GOAL OF THE EXERCISE:
Locate the line bearing "It follows the" in the material below, then reproduce it and each following line up to and including the line bearing "Continued from: Frame 111 of 143".

=== Begin Enclosure ===

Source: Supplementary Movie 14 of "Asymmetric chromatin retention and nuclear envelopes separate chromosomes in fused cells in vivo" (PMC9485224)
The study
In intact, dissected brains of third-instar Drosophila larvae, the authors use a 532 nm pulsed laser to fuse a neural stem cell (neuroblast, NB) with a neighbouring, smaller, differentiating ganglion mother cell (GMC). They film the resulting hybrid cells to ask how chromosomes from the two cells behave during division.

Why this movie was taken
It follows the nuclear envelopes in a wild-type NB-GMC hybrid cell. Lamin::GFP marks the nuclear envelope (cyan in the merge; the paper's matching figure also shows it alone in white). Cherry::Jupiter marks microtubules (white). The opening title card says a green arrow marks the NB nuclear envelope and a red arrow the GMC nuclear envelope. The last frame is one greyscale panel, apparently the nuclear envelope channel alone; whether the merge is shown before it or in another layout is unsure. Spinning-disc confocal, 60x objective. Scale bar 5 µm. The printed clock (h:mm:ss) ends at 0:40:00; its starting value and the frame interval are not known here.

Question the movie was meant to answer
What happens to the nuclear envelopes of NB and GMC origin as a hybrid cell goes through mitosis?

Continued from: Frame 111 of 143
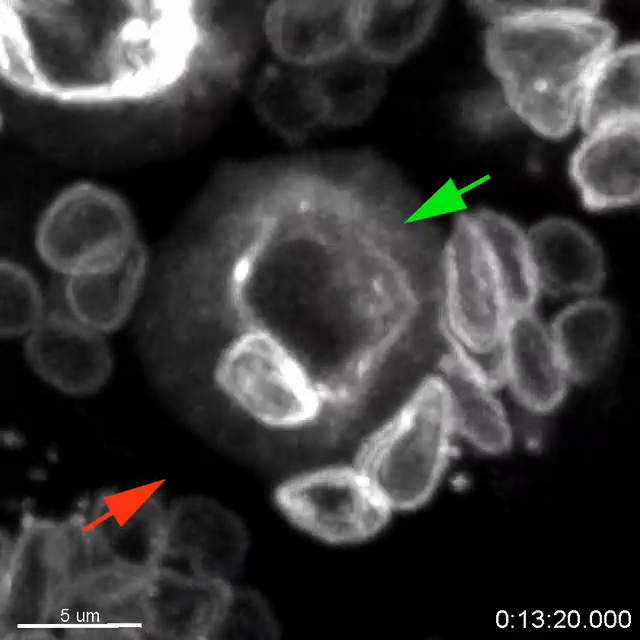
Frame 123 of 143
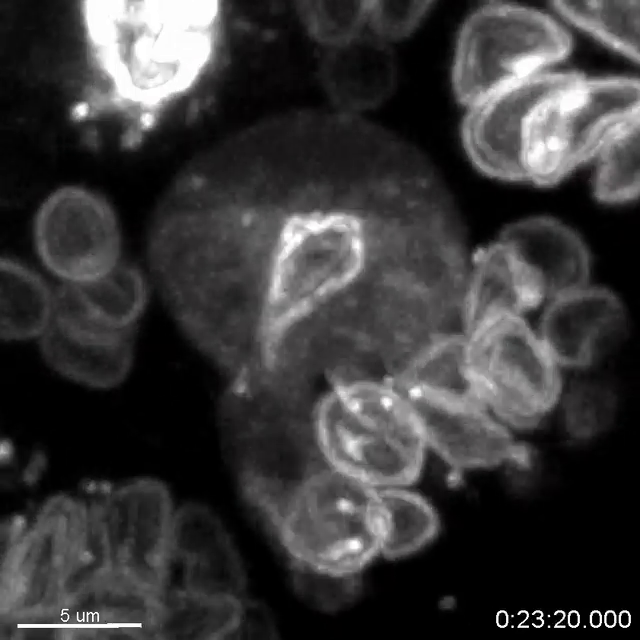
The GMC envelope finally breaks down, and the hybrid completes division and builds a new nucleus. By 15:00 the bright GMC rim has collapsed into fragments and by 16:40 only spots remain. The sheath's GMC flank is patchy while the opposite flank stays smoother. From 16:40 to 18:20 a Lamin::GFP band lies between two lamin-poor compartments, one in the neuroblast spindle and one where the GMC nucleus had been. In the merge the brightest microtubule bundle runs along this band. Envelope remnants may thus divide the two chromosome sets, but chromosomes are unlabelled and focus is shifting.

By 21:40 diffuse lamin surrounds one prominent dark patch in the large daughter, probably chromatin excluding it. Within 100 seconds a sharp, tailed rim encloses roughly that place. The tail points toward the constriction. Unfused neuroblasts extend their envelope toward the central spindle as they seal (PMC8491657), so this could be normal sealing or enclosure of trailing chromatin. No second rim is resolved there.

The neighbouring neuroblast began opening about three minutes later than the hybrid yet has a new rim by 20:00, taking roughly 8 minutes against the hybrid's 13. The late GMC may hold back mitotic exit through the spindle checkpoint, though one neighbour is a thin control.

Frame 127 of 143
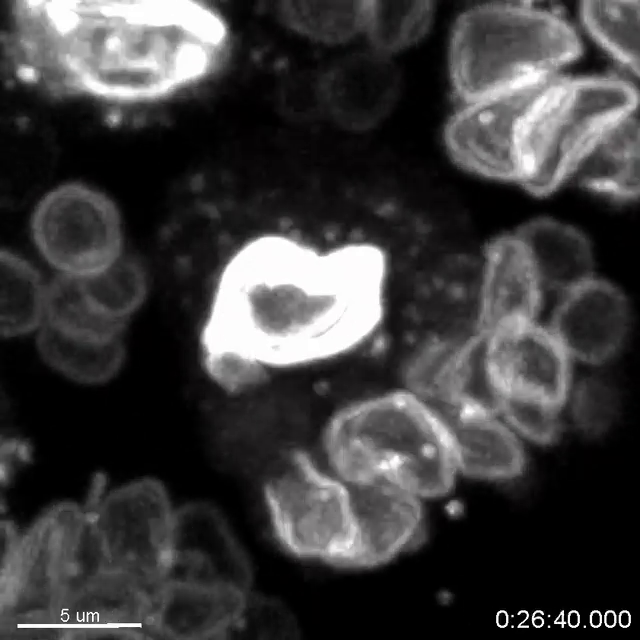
The large daughter is gathering its dispersed lamin into one fast-growing nucleus. Between 23:20 and 26:40 its Lamin::GFP rim brightens until the display saturates and its sectional area roughly doubles, reaching about 7 µm across, while the cytoplasmic haze drains away, as expected of nuclear import and lamina assembly after mitosis. An apical notch deepens from 25:00, where the merge places the aster.

The tail forks by 24:10 around a weak-lamin pocket, which becomes a bulb on a neck by 25:00; the neck then shortens until the bulb abuts the main shell. In fly neuroblasts, lamin assembly is delayed on broken chromosome fragments and their DNA tethers, which carry Aurora B, but no such delay was obvious on whole lagging chromosomes (PMC7289584). The lamin-poor bulb therefore need not mean intact trailing chromosomes; late sealing near the central spindle is equally possible.

In the small daughter, a tapered rim pointing toward the bridge emerges by 25:50, much weaker than its sister's. In unfused divisions the neuroblast keeps most of the envelope-membrane reservoir (PMC8491657), and a smaller lamin share could follow the same pattern. Overlapping progeny obscure exactly when it formed. No second full-sized envelope appears in the large daughter.

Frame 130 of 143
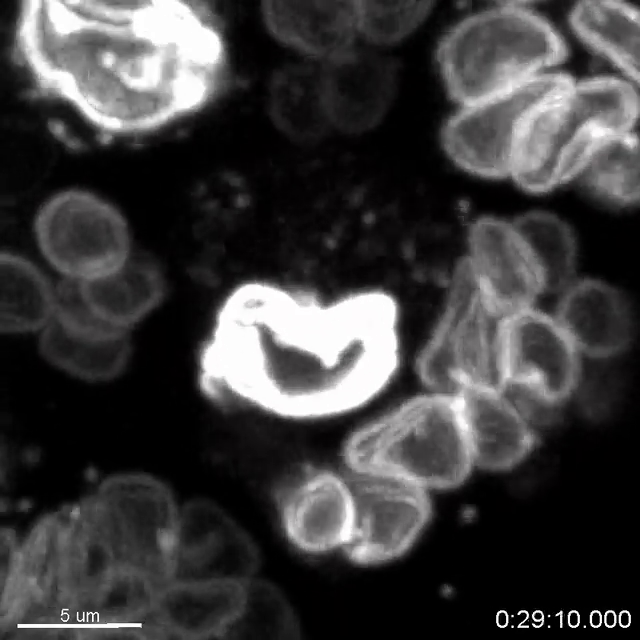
The large daughter consolidates its lamin-rich nucleus while mechanical load folds it. Between 26:40 and 29:10 the nucleus shifts about 2 µm basally and widens slightly, so the rapid swelling has slowed. The apical notch drives inward until the interior becomes V-shaped, matching the aster seen there in the merge. That interior also darkens by 27:30, perhaps as soluble lamin joins the lamina, though focus could contribute.

The weak-lamin bulb stays nearly in place while the main shell advances past it, leaving only a small bump. Nuclear displacement may therefore help absorb the bulb; active retraction of trailing chromatin is not required. By 27:30 a tiny pocket opens in the apical shoulder on the bulb's side of the notch, while the opposite shoulder, which later holds the larger pocket, stays solid. Each pocket is probably a separate fold.

The small daughter's open, tapered rim becomes a closed oval by 27:30 and then a ring about 2.5 µm wide as its tail fades, consistent with envelope closure and release from the bridge. Still no second full-sized envelope is resolved in the large daughter.

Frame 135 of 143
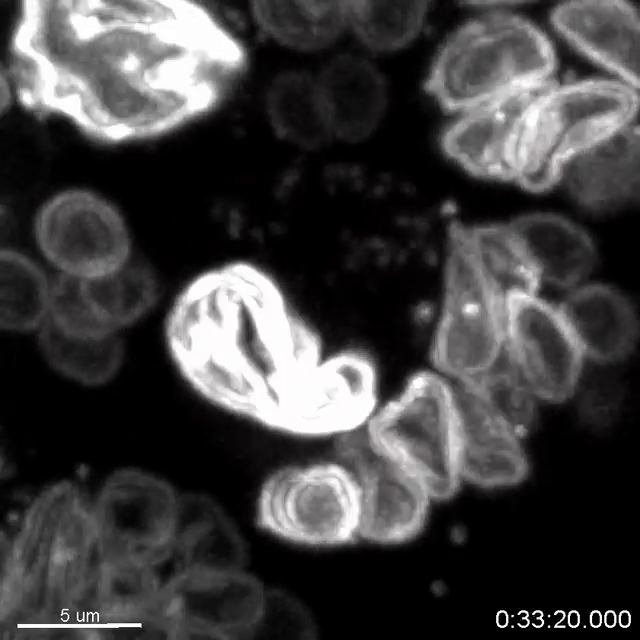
The large daughter's nucleus is tilting as well as bending, and the tilt is under way by 30:00. The larger lobe spreads about 1 µm toward the apical and outer sides, while the smaller lobe drops about 2.5 µm basally and abuts a progeny nucleus by 31:40. The notch cuts deeper until the interior pinches in two at 32:30. An off-centre push from the aster seen in the merge would explain both rotation and folding.

The smaller lobe's pocket enlarges mostly between 30:00 and 31:40, consistent with a fold opening as it bends. Pleats and pale pockets also appear on the larger lobe where the weak-lamin bulb had been. The bulb may be maturing into the main nucleus, though an oblique cut through folds would look similar.

The small daughter's inner rim hardly grows; its added width comes from nested Lamin::GFP layers on one side, which suits folding or tilt. In unfused divisions the small daughter's nucleus likewise stays about the same size after sealing, while the neuroblast's expands (PMC8491657). No distinct GMC-derived envelope is resolved.

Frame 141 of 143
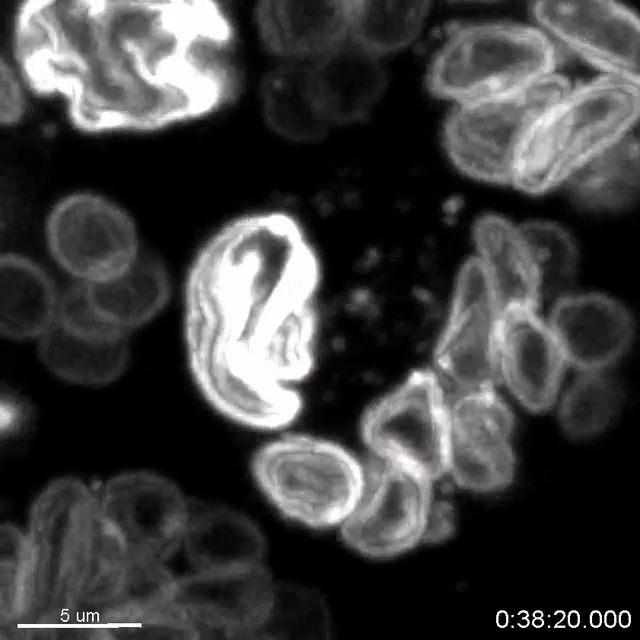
The large daughter's nucleus is rotating more than growing. Between 33:20 and 38:20 its smaller lobe retreats about 2.5 µm from the progeny nucleus it abutted, its larger lobe extends apically, and its long axis turns by roughly 60 degrees while its length stays near 9 µm. The aster seen in the merge probably turns the nucleus by pushing off-centre.

By 35:00 the interior forms one slit from the apical end around into the smaller lobe, evidence that the lobes share one nucleus. The slit then shortens basally and widens apically, while doubled lamina along the outer flank and pleats beside the notch show abundant slack envelope. The pocket blurs out of the plane by 35:50, so its fate is unresolved.

The small daughter's nested layers give way to a wider interior by 35:00 with little outer growth, supporting unfolding or tilt. No distinct GMC-derived envelope is resolved.

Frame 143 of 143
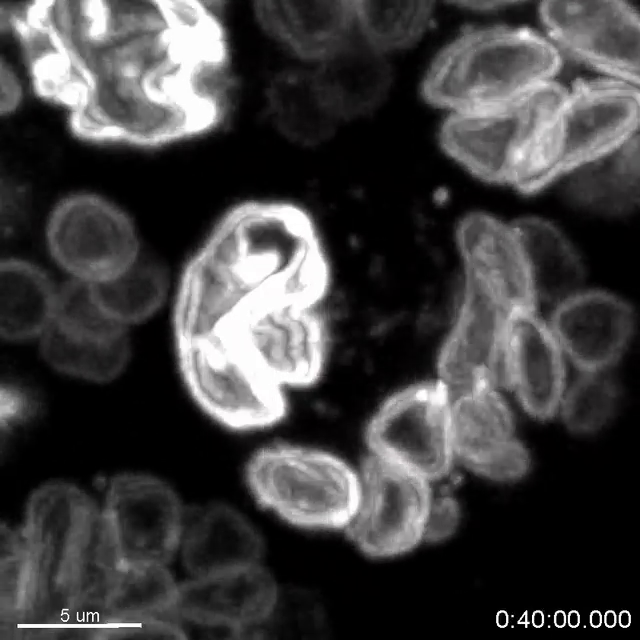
The large daughter ends the movie with its nucleus still folding rather than settling into a smooth sphere. Between 38:20 and 40:00 its dark slit shrinks to an apical pocket, while paler pockets with intermediate Lamin::GFP open along the outer flank. The infolded lamina becomes a wedge whose tip nearly meets the opposite rim, almost dividing the interior in this plane. Because the lobes shared one slit at 35:00, this is more likely a deep fold, perhaps pressed in by the aster, than a second nucleus; focus probably contributes.

The nucleus widens by just under 1 µm, which could be growth or unfolding. A neighbouring, presumably unfused neuroblast, which also divided during this movie, has an equally crumpled nucleus, so such folding need not reflect fusion.

The small daughter keeps its single nested-lamina nucleus. Overall, the GMC envelope opened after the neuroblast's, the hybrid took longer than its neighbour to rebuild a nucleus, and no separate GMC envelope was resolved afterwards. Without labelled chromatin, where the GMC chromosomes went remains open.

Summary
The hybrid puts a neuroblast nucleus and a GMC nucleus into what appears to be one cytoplasm, where shared mitotic signals act on two differently prepared envelopes. In prophase, opposed asters indent the neuroblast's slack, still-sealed lamina. Its Lamin::GFP shell opens toward the poles at about 9:10-10:00, as microtubules enter, then beads and shrinks to a faint sheath by 13:20. CDK1 probably drives this, with asters straining the lamina locally. The GMC nucleus stays closed beside the sheath while lamin fills its interior, then fragments at about 14:10-15:00, leaving spots by 16:40. As it opens, microtubules enter it and form a pole-to-pole bundle beside the neuroblast spindle by 15:50. From 16:40 to 18:20 a lamin band lies between two lamin-poor compartments. The spindle elongates by 20:00, and the sheath lasts until about 21:40. Division is asymmetric. By 23:20 a tailed rim forms in the large daughter, probably as CDK1 activity falls, and it swells rapidly until 26:40. A weaker rim appears in the small daughter by 25:50. From then to 40:00 the large nucleus shifts, rotates and folds around its aster, showing one main envelope in this plane.

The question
The movie answers this partly. Breakdown is clear: the neuroblast lamina opens first and the GMC's about five minutes later (frames 49 and 56 in the merge; 107, 111 and 123 in the lamin replay). Shared cytoplasm therefore does not synchronise them, although both disassemble in the same mitosis. Reassembly is less certain. One main envelope forms in the large daughter (frame 123) and no separate GMC-derived one is resolved through frame 143, which suggests a shared nucleus. However, chromosomes are unlabelled, focus drifts, and lamin does not report every membrane: unfused neuroblasts keep a fenestrated membrane around the spindle (PMC8491657). Remnants could therefore separate the two genomes during mitosis. GMC chromosomes could also have entered the small daughter.

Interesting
1. The hybrid takes about 13 minutes from neuroblast envelope opening to a new rim, while a neighbouring, presumably unfused neuroblast takes about 8. The excess resembles the GMC's delay, so unattached GMC chromosomes may hold the spindle checkpoint. The difference is clear, but it rests on one neighbour. Compare many cells, and repeat with the checkpoint disabled.

2. The GMC interior gains lamin by roughly 40% (10:00-13:20) while its outer rim and nearby progeny change little. Released neuroblast lamin may enter, or the GMC's own lamina may be loosening. Confidence is low to moderate. Photoconvert neuroblast lamin before breakdown, and follow an import reporter in z-stacks.

3. The new large-daughter nucleus carries a tail that becomes a lamin-poor bulb (23:20-26:40), later blending into the main shell. In another hybrid of this study GMC chromatin joins as a basal tail, and the unfused control shows none, so GMC chromatin is plausible. The lamin band at 16:40-18:20 hints that the sets were separate before. The bulb is clear; its contents are a guess. Label chromatin by parent together with lamin.

4. The aster and nucleus move basally together, then the nucleus folds and turns around the aster (26:40-40:00). Microtubules pushing from the apical cortex could do this. The association is strong, the cause uncertain, and a neighbouring neuroblast that also divided is equally crumpled. Ablate the centrosome, depolymerise microtubules after mitosis or inhibit dynein, and compare unfused cells.

=== End Enclosure ===

RESULT OF THIS TASK:
It follows the nuclear envelopes in a wild-type NB-GMC hybrid cell. Lamin::GFP marks the nuclear envelope (cyan in the merge; the paper's matching figure also shows it alone in white). Cherry::Jupiter marks microtubules (white). The opening title card says a green arrow marks the NB nuclear envelope and a red arrow the GMC nuclear envelope. The last frame is one greyscale panel, apparently the nuclear envelope channel alone; whether the merge is shown before it or in another layout is unsure. Spinning-disc confocal, 60x objective. Scale bar 5 µm. The printed clock (h:mm:ss) ends at 0:40:00; its starting value and the frame interval are not known here.

Question the movie was meant to answer
What happens to the nuclear envelopes of NB and GMC origin as a hybrid cell goes through mitosis?

Continued from: Frame 111 of 143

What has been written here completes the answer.